Denkmal/Gedenkstätte

Burgenmuseum Eisenberg

Dorfstraße 12, 87637 Eisenberg-Zell

Highlights

  • Das Burgenmuseum Eisenberg wurde 1985 eröffnet und 2017 neu gestaltet.
  • Es zeigt Forschungsergebnisse zu den Burgen Eisenberg und Hohenfreyberg.
  • Die Ausstellung vermittelt Bau und Niedergang des Rittertums anschaulich.

Tipps

  • Das Burgenmuseum Eisenberg ist sehr kinderfreundlich gestaltet und eignet sich besonders für Familien mit Kindern.
  • Der Eintritt ist günstig und der Besuch lohnt sich besonders in Kombination mit einer Tour zu den nahegelegenen Burgruinen.
  • Ein informativer Film sowie ausgewählte Fundstücke vermitteln anschaulich die Geschichte der Burgen Eisenberg und Hohenfreyberg.

Eigenschaften

Bildung Kulturell Ganzjährig

Über Burgenmuseum Eisenberg

Das Burgenmuseum Eisenberg befindet sich im bayerischen Eisenberg-Zell und widmet sich der Geschichte der nahegelegenen Burgen Eisenberg und Hohenfreyberg. Es wurde 1985 eröffnet und im Jahr 2017 nach modernen museumspädagogischen Standards neu gestaltet. Die Präsentation erfolgt in fünf Themenräumen sowie einem Medienraum, in dem unter anderem ein informativer Film zu den Burgen gezeigt wird. Die Ausstellung zeigt ausgewählte Funde aus archäologischen Grabungen sowie bildhafte Inszenierungen, die den Aufstieg und Niedergang der Burgen und des Rittertums anschaulich darstellen. Besondere Aufmerksamkeit erhalten dabei auch jüngere Besucher durch spezielle Kinder-Stationen.
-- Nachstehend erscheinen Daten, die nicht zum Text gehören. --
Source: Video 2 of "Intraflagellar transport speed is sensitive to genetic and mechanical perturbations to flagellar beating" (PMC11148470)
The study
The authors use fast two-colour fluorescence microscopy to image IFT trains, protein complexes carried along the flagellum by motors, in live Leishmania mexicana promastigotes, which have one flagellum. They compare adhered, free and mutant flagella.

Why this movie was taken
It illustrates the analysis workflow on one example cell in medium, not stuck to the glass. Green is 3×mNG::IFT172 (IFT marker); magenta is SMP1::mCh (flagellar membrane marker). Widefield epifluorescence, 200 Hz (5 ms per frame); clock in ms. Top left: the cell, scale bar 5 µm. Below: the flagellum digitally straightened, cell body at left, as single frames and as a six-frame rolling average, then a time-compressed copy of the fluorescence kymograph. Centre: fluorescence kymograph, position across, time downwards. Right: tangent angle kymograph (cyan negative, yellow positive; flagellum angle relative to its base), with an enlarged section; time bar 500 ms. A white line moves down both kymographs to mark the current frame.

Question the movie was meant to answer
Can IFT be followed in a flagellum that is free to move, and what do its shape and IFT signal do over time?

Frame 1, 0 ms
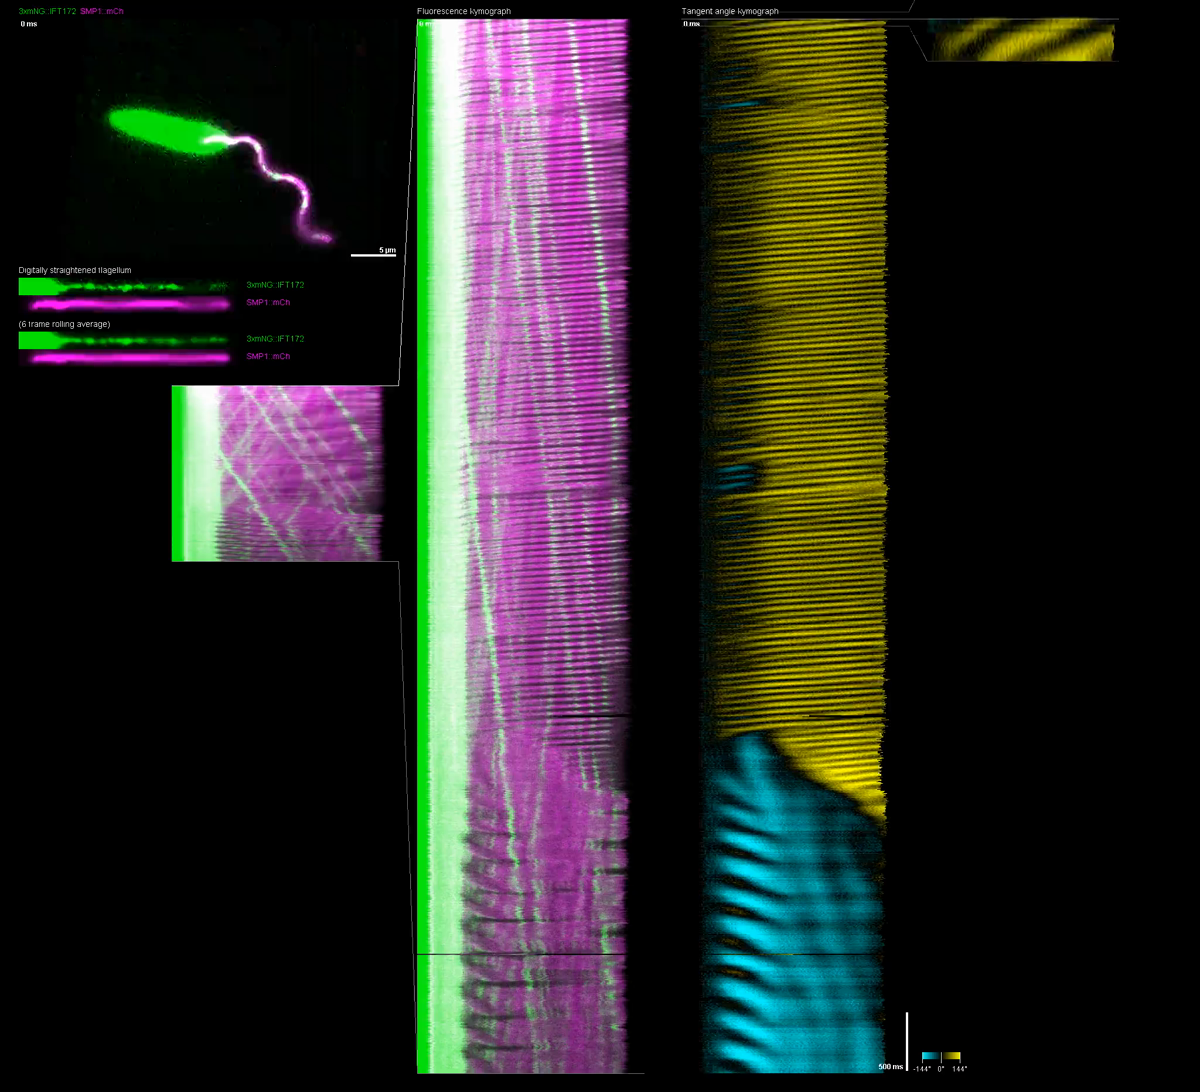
This *Leishmania* promastigote has one flagellum, whose 9+2 axoneme bends as dynein motors slide its microtubule doublets. Between the axoneme and the membrane, other motors haul IFT trains: in other flagella, kinesin-2 carries cargo to the tip and IFT dynein returns it. IFT172 belongs to the IFT-B complex, so its spots report trains, while SMP1 outlines the membrane. In known *Leishmania* swimming, symmetric tip-to-base waves pull the cell forward, flagellum first, and slower, asymmetric base-to-tip strokes reorient it. The experiment asks whether trains can be followed along a shaft that bends this fast.

At the start, the flagellum is beating, thrown into a series of alternating bends. Near time zero the angle stripes reach the tip before the base, so waves run tip to base, the forward-swimming mode. IFT172 fills the cell body as a large pool and forms discrete spots along the straightened shaft, so trains are already loaded. The dimmer distal SMP1 probably reflects that part leaving focus.

The kymographs display the whole recording in advance: oblique IFT172 tracks in both directions, many toward the tip at roughly 1–2 µm/s, and a change to slower, base-to-tip bending after about 6 s.

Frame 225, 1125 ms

Die Burg Eisenberg wurde erstmals urkundlich erwähnt und war im Besitz des westallgäuischen Adelsgeschlechts von Hohenegg. Im Verlauf ihrer wechselvollen Geschichte geriet die Anlage mehrfach in militärische Auseinandersetzungen, wurde im Bauernkrieg beschädigt und später im Zuge des Dreißigjährigen Krieges niedergebrannt. Danach verfiel sie weitgehend. Erst ab 1980 gelang es dem örtlichen Burgenverein, das Gemäuer vor dem endgültigen Verfall zu bewahren. Die gleichnamige Burg Hohenfreyberg, nur wenige hundert Meter entfernt, entstand später im mittelalterlichen Stil und gilt heute als eine der letzten Burgneubauten dieser Zeit. Auch sie wurde im Laufe der Geschichte mehrfach umgebaut, militärisch genutzt und schließlich im Jahr 1646 durch die Tiroler Landesregierung in Brand gesetzt.

Das Museum vermittelt nicht nur Einblicke in die Baugeschichte und Funktion der Burgen, sondern auch in das Leben der damaligen Bewohner sowie die politischen und militärischen Zusammenhänge der Region. Die Ausstellung wird durch fachkundige Beratung der Landesstelle für nichtstaatliche Museen in Bayern begleitet. Mit einem Eintrittspreis von 2,50 Euro pro Person ist der Besuch kostengünstig. Kinder unter 14 Jahren haben freien Eintritt. Das Museum ist besonders für Familien mit Kindern geeignet und kann ideal mit einer Wanderung zu den Burgruinen oder einem Abstecher zur Schlossbergalm verbunden werden. Die nahegelegenen Ruinen bieten zudem einen malerischen Ausblick und laden zu einer anschließenden Erkundung ein.

Die Burgen Eisenberg und Hohenfreyberg stehen in enger Verbindung zur regionalen Geschichte und bilden zusammen mit weiteren Burgen im Allgäu ein Netzwerk mittelalterlicher Bauten. In diesem Kontext wird auch eine Burgenpartnerschaft mit dem angrenzenden Außerfern gepflegt, die den Erhalt und die Erforschung der Anlagen fördert. Das Burgenmuseum Eisenberg fungiert dabei als zentraler Informationspunkt und vermittelt sowohl für Einzelbesucher als auch für Gruppen einen fundierten Einblick in die Vergangenheit der beidseitigen Burgenlandschaft.